So ein Klärungsbedarf wurde nun auch (endlich) vom Gesetzgeber im Hinblick auf die Rechtmäßigkeit von virtuellen Betriebsratssitzungen und Beschlussfassungen gesehen. Die gesetzliche Neuregelung betrifft unter anderem aber auch zum Beispiel den Sprecherausschuss und die Einigungsstelle.
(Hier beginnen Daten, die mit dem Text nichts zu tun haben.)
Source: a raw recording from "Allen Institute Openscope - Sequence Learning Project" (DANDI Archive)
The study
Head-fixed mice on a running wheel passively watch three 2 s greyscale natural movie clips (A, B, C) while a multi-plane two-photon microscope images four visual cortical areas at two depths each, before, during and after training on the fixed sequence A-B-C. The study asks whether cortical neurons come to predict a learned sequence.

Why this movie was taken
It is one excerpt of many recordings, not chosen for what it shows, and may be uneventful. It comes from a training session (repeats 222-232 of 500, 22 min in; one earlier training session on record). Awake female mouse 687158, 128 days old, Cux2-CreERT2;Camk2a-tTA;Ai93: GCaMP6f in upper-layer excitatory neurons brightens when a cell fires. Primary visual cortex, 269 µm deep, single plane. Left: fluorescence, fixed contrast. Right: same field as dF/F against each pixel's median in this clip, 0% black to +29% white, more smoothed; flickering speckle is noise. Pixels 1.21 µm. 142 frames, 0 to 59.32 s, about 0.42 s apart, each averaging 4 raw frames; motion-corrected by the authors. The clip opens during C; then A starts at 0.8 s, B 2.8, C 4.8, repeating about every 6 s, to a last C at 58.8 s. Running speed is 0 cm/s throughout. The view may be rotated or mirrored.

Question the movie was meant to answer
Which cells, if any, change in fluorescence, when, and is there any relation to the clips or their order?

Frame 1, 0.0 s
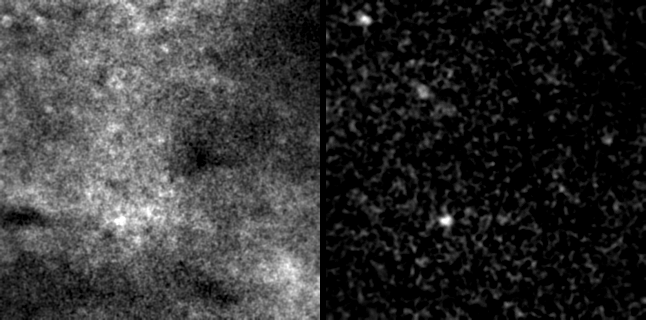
Excitatory neurons of upper-layer mouse visual cortex, probably deep layer 2/3 at this depth, sit here in a dense felt of their own dendrites and axons. Visual drive reaches them from layer 4 and from neighbouring cells, while higher areas send feedback that could carry expectation. When a neuron spikes, calcium enters through voltage-gated channels and binds GCaMP6f; the indicator brightens quickly and fades over several hundred milliseconds, so a burst can outlast one 0.42 s frame and single spikes may be missed. Labelled neuropil supplies most of the diffuse baseline glow, a few somata show as brighter spots or faint rings, and the dark gaps are probably blood vessels or their shadows.

The experiment asks whether cells follow particular clips or come to anticipate the next one in A-B-C. The mouse is stationary, so running cannot account for changes here.

At this moment, late in C, activity is sparse. Two compact, soma-sized sites stand well above their own medians, the stronger coinciding with a bright spot in the baseline image, and a third is weakly raised. These cells have probably fired recently, but their onset precedes the clip, and one frame cannot separate a response to C from spontaneous firing. The rest of the population shows nothing above noise.

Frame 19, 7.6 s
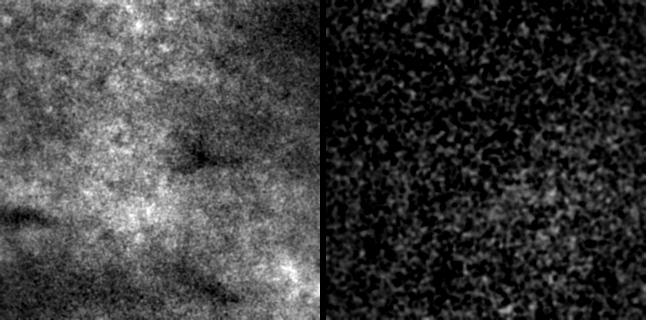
Firing stays sparse and passes from cell to cell, with a fuller group in the middle of C. Of the two neurons bright at 0.0 s, the lower one is at background by 0.8 s, but the one in the upper-left corner brightens again as A begins at 0.8 s and fades only at 1.3 s, so it probably fired a second burst across the C-to-A change. Two other somata flash for one frame at 0.4 s. About 0.5 s into A, a different soma above the dark central gap is strongly raised, and it is gone by 1.7 s, as expected when GCaMP6f releases calcium after a short burst. B brings only weak, brief responses. From 5.5 to 6.3 s, in the middle of the next C, at least four soma-sized sites brighten together, above and to the right of the gap and toward the lower right.

The first late-C cells are not clearly active at 6.3 s, and the A cell is silent at 7.6 s, 0.8 s into the next A. Single cells therefore do not respond on every repeat, which does not exclude an occasional clip response.

The present broad rise of 2 to 4%, strongest toward the lower right, lacks a distinct soma. It is possibly shared input to neuropil.

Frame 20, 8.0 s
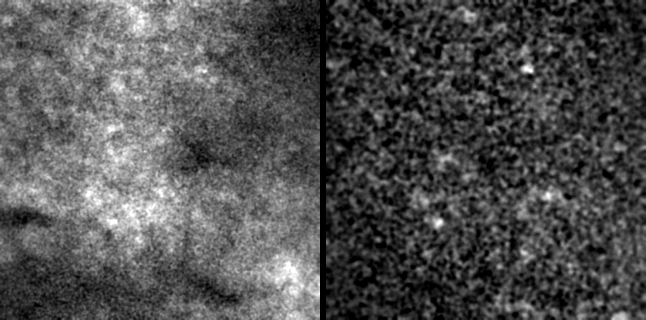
A broad volley reaches the neuropil 1.2 s into A, and a few neurons brighten with it. The felt climbs from about 2% to 6% above its median in one 0.42 s step, nearly equally in every part of the field, the largest swing so far. Shared visual input or a change in arousal arriving in many dendrites and axons could do this. The vessel-like gaps and the fixed bright landmarks stay in register and the fine texture is as well matched as in other frames, so nothing shows that the tissue moved through the plane, although a very small axial shift cannot be excluded.

Two compact soma-sized sites rise sharply above this lift, one above and one below and to the left of the central dark gap. Both match small bright spots in the fluorescence image, so these are probably neurons that have just burst. The lower one lies about 11 µm from the cell bright at 0.0 s and is a separate neighbour. A third site sharpens within the lower-right rise, so part of that rise may be somatic.

A smaller lift, 2 to 3%, came at the same phase of the previous A (2.1 s). That hints at clip-driven neuropil, but two repeats cannot establish it.

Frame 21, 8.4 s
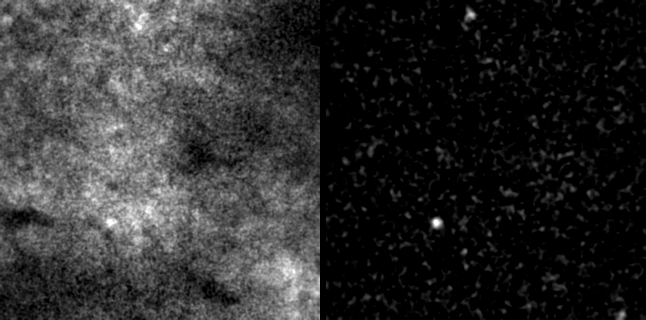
One neuron carries on firing while the shared rise collapses, 1.6 s into A. The soma below and to the left of the central dark gap now stands out more sharply from its surroundings, and it matches a bright spot in the fluorescence image. Because GCaMP6f fades over several hundred milliseconds, holding its signal through a second frame suggests that more spikes followed the first, probably a sustained burst. A site at the top edge, only faint at 8.0 s, also strengthens, as a soma or perhaps a nearby process.

The surrounding felt drops from 6% above its median to about 2% below it in one 0.42 s step, evenly across the field. A brief, synchronous volley that has ended would fall in this way, and so would a rapid drop in arousal. The gaps and landmarks do not change with it, so movement out of the plane is not needed to explain it, though it cannot be fully excluded. The upper and lower-right sites vanish in the same step, as one-frame transients.

The persistent cell was not raised in the previous A, so it does not respond on every repeat.

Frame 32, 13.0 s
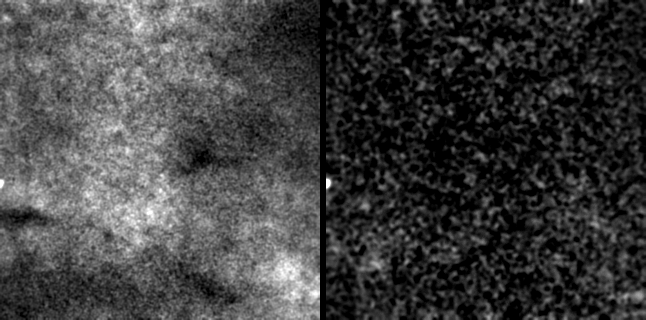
A new neuron fires strongly around the change from C to A, while the earlier ones fall silent. The cell below and to the left of the central dark gap is back at background by 9.3 s, as expected once its burst ends and GCaMP6f releases calcium. B and C then bring only faint, brief flecks. A compact, soma-sized site cut by the left field edge is unraised at 12.6 s but saturates the dF/F scale at 13.0 s and stands out in raw fluorescence; the vessel-like gaps hold still, so tissue shift is unlikely to explain it. Its onset falls between the last 0.2 s of C and 0.2 s into A, still too coarse to separate a late-C response, an A-onset response, anticipation or spontaneous firing.

The two cells active at 0.0 s are not clearly raised at 12.2 s, a similar phase of C, so neither responds to C on every repeat.

The felt rises about 2% at 10.1 s, 1.3 s into B, falls to about 3% below its median at 11.8 s in mid C, and is 3% above it again now. The previous B also brought a rise at 4.2 s, so its swings may follow the clips.

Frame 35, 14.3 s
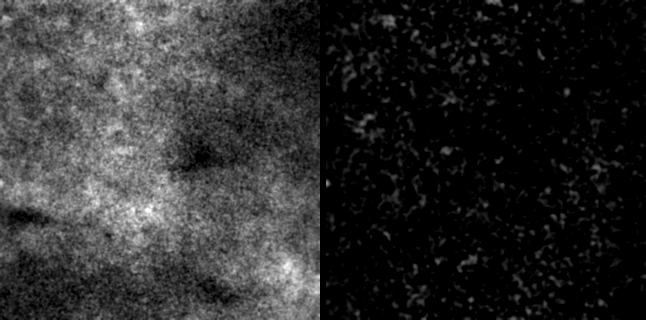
The neuron at the left edge stops bursting but does not fall fully silent, and no other cell takes over. Its signal halves between 13.0 and 13.5 s, 0.7 s into A, and it then holds a modest rise of about 12% at 14.3 s. GCaMP6f losing calcium after a brief burst would explain the first drop; the later plateau suggests a few further spikes, though a cell cut by the edge is measured poorly.

The surrounding felt falls from 3% above its median at 13.0 s to about 1% below it at 13.5 s and 2% below at 14.3 s, while the gaps stay in place. Ebbing neuropil activity is the simplest reading. It also sank below median late in the two previous As, so this dip may belong to that part of the clip.

The neuron that burst 1.2 to 1.6 s into the previous A shows no comparable response at this matching phase. That argues against a response to A on every repeat, but a single repeat cannot exclude an occasional one. A faint spot left of the gap persists from 13.9 s, too weak to call firing.

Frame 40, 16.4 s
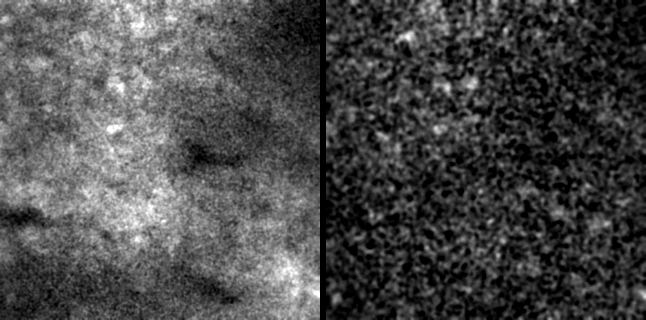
A small group of neighbouring neurons becomes active during B, after a quiet change from A to B. No distinct soma is raised through 15.1 s. At 15.6 s, 0.8 s into B, two close sites above and to the left of the central gap brighten modestly. By 16.0 s a soma-sized spot between them saturates the dF/F scale and stands out in raw fluorescence, so this cell has probably burst. It sits where a cell flashed at 0.4 s, late in C, so it is probably the same neuron firing in a different clip. Its weak flanks could be neighbouring cells, or its own dendrites. The vessel-like gaps do not move enough to carry one soma across these positions.

By 16.4 s the central spot has dropped sharply, while the flanking site and a spot nearer the top are modestly raised. The felt lifts broadly to about 5% above its median, most in the upper-left quarter where these cells lie, possibly from shared neuropil input. It also rose by 2 to 3% at 1.3 to 1.4 s into both earlier Bs (4.2 and 10.1 s), so a neuropil response to this part of B is becoming plausible, although the cells do not repeat with it.

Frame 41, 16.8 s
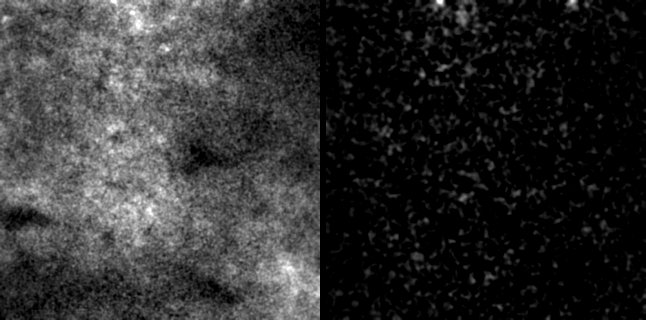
The burst of activity late in B ends abruptly at the switch from B to C. The felt falls from about 5% above its median to 1 or 2% below it in one 0.42 s step, least in the upper-left quarter, and the group of neighbouring cells active during B dims with it. Neuropil input that stops together, with GCaMP6f losing calcium, is enough to explain this. The vessel-like gaps and bright landmarks stay within a fraction of a micrometre and the texture of the felt is as well matched as between any two frames, so movement through the plane is not shown; a very small shift cannot be ruled out, since zero running speed does not exclude a postural movement.

Two compact sites at the top edge rise sharply against this fall. Because the general level is dropping, they are probably neurons starting to fire, though both are cut by the field border and are measured poorly. One frame at the switch cannot separate a response to C from late B activity or anticipation of C. A similar fall came at 5.0 s, early in the first full C, but not at 10.9 s.

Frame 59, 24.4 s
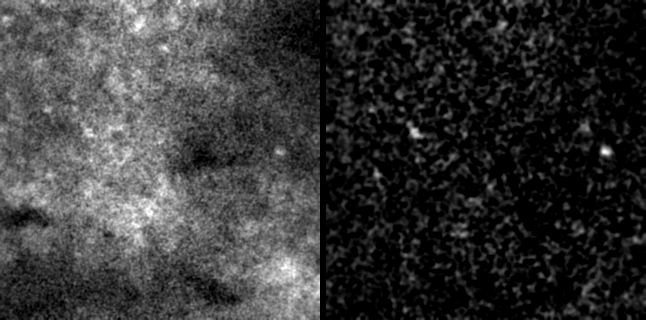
Firing rotates among neurons through C, A and B, but one left-side cell fires near the B-to-C change in two repeats running. That soma saturates the dF/F scale at 17.2 and 17.7 s, 0.4 to 0.9 s into C, then again from 22.7 to 23.6 s, from the end of B to 0.8 s into the next C. The spots coincide to about 1 µm, so this is the same neuron. A response near C onset is possible, but it was not clearly raised around the two earlier switches, and starting before C once and after it once fits neither strict anticipation nor a fixed C response.

Other cells fire once. A neuron near the top saturates late in C at 18.5 s together with one toward the lower right, another toward the lower right at 21.5 s in B, and one at the right edge at 22.3 s. In late A, at 20.2 s, one upper-left cell and one near the right edge brighten. At 24.4 s, 1.6 s into C, a soma-sized cell right of the central gap has probably just burst, with a weaker one left of the gap.

The felt stays 1 to 3% below its median through late A and into B, then rises about 3% by the end of B. Its dip late in A has now come in every repeat, as expected if shared input follows the clip.

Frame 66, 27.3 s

Mit der am 23. April 2020 abschließenden Beschlussfassung eines neuen § 129 BetrVG wird nun eine Regelung normiert, die klarstellt, dass digitale Sitzungen per Video- oder Telefonkonferenz zulässig sein können. Diese Neuregelung wurde am 23. April 2020 von Bundestag beschlossen und werden nach deren Verkündung im Bundesgesetzblatt mit Wirkung zum 1. März 2020 und befristet zum 31. Dezember 2020 in Kraft treten.
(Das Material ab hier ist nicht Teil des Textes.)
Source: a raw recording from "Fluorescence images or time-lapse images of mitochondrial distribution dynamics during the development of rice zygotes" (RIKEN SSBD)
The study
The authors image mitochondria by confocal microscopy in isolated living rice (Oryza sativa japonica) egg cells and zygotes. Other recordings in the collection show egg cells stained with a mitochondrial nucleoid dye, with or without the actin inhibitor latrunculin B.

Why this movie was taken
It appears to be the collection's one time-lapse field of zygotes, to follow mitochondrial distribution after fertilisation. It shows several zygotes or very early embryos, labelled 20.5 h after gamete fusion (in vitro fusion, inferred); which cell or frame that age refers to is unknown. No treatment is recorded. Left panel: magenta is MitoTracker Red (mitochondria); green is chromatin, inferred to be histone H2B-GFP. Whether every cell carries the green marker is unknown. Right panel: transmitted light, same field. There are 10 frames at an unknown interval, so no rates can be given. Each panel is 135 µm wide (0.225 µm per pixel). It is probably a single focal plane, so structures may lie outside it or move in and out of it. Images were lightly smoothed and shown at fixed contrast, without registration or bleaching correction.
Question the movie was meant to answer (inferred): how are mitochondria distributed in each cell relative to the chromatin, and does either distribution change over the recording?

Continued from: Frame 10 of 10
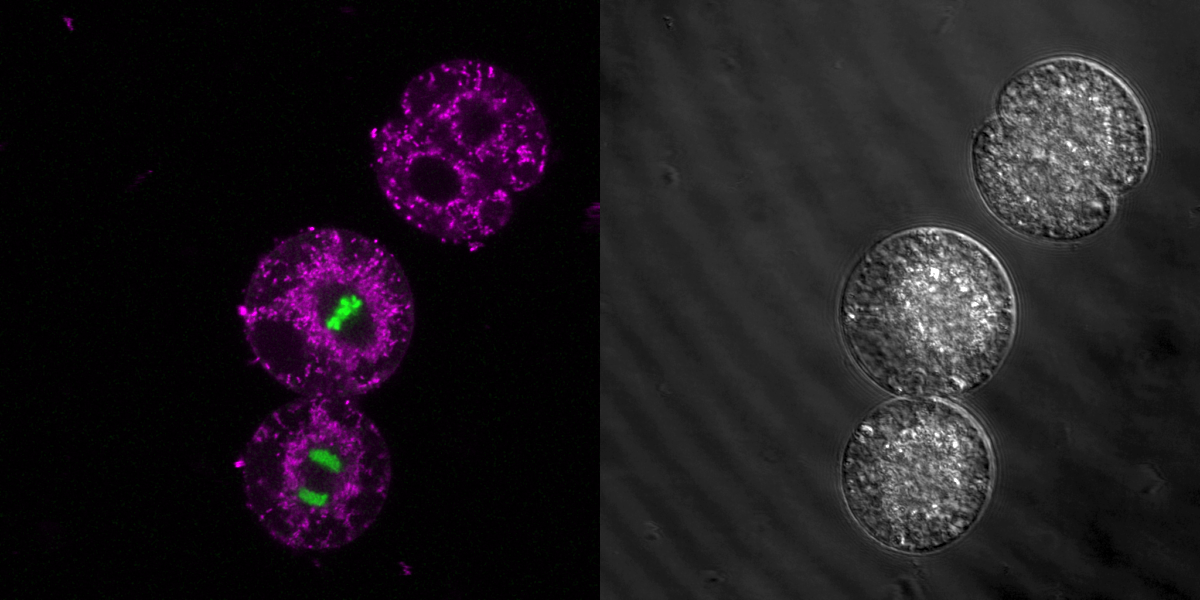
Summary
Plant mitochondria generally move along actin while microtubules separate the chromosomes, and here the two proceed side by side. Frame intervals are unknown, so times are frame numbers. The middle zygote began with a round nucleus and thread-like chromatin (frames 1–4), condensed its chromosomes (5–6), probably lost its nuclear envelope around frames 6–7 and gathered its chromosomes (7–8). It formed a nearly aligned plate by frame 10. Its perinuclear mitochondrial collar outlasted the nucleus but moved inward over the former nuclear rim, leaving a smaller, elongated mitochondria-poor zone, probably the spindle. The lowest zygote held a metaphase plate in frames 1–4, probably began anaphase in frame 5 and separated its chromatids to about 9.4 µm by frame 8, with no further separation. It was probably entering telophase by frames 9–10, while its mitochondria drew in beside the gap. The uppermost specimen, probably a two-celled embryo, kept two probable nuclei without detectable H2B-GFP while its mitochondria rearranged. Individual mitochondria repositioned throughout, although small focus shifts may contribute. Cytokinesis of the dividing zygotes was not seen.

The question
The movie answers this partly. Mitochondria surround but do not enter the nucleus (middle zygote, frames 1–6), and largely avoid the spindle region (lowest zygote, frames 1–10; middle zygote, frames 7–10). Chromatin changes greatly: the middle zygote goes from prophase to near-metaphase, the lowest from metaphase to late anaphase or telophase. Mitochondrial arrangement changes less, but it does change. In the middle zygote the collar closes in as the nucleus disappears. In the lowest zygote the distribution is steady in frames 1–6; MitoTracker signal beside the chromatid gap then rises, and the lateral cytoplasm thins, each by roughly a quarter by frame 10. A focus change in that cell cannot be excluded. A probable single plane, unknown interval, one cell per stage and no visible cytokinesis leave total distribution and inheritance unresolved.

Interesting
1. The lowest zygote's chromatid sets straddle nearly the cell's middle (frames 8–10): their midpoint lies only about 1 µm off centre along the division axis of a 35 µm cell, predicting daughters near 0.47:0.53. This need not conflict with unequal division, because two-celled rice embryos from in vitro fusion average only 0.43:0.57 in axis length (PMC5920335). Confidence is moderate for the position and low for the final ratio. Three-dimensional imaging through cytokinesis, measuring daughter volumes, would test this.

2. The middle zygote's nuclear profile stays the same or grows slightly through frame 5, then shrinks by about a quarter and turns oval in frame 6, just before its chromosomes gather. The nucleus may contract or deform as its envelope prepares to break down. Confidence is moderate for a real change and low for its cause, because focus may contribute. Volume imaging with nuclear-envelope and soluble nuclear markers would separate these.

3. The mitochondria-poor zone is smaller than the nucleus it replaces, is elongated before the plate forms, and ends nearly perpendicular to the plate (frames 7–10), so it is probably the spindle rather than leftover nuclear space. In dividing maize leaf cells, ER accumulates just beyond the spindle at metaphase and anaphase, and near the cell plate in telophase (PMC10360171). Spindle microtubules, such membranes or an actin cage could exclude mitochondria, and could also guide their gathering beside the gap in the lowest zygote. Confidence is fairly high for exclusion and low for mechanism. Microtubule, ER and actin markers, with brief latrunculin B or oryzalin treatment after breakdown, would distinguish them.

Das löst zwar grundsätzlich Probleme hinsichtlich der Rechtmäßigkeit von virtueller Betriebsratsarbeit, wirft gleichzeitig aber auch Fragen zur konkreten Umsetzung auf.
Im Einzelnen:
Hintergrund.
Bislang fehlte es im BetrVG an einer klaren gesetzliche Regelung dazu, ob Betriebsratssitzungen und Beschlussfassungen nur persönlich vor Ort oder auch digital – zum Beispiel durch eine Video- oder Telefonkonferenz - abgehalten werden kann. Vielfach wird argumentiert, dass sich aus § 30 S. 4 BetrVG und aus § 33 Abs. 1 S. 1 BetrVG ergibt, dass die physische Anwesenheit der Betriebsratsmitglieder sowohl während der Sitzung als auch während der Beschlussfassung notwendig sei.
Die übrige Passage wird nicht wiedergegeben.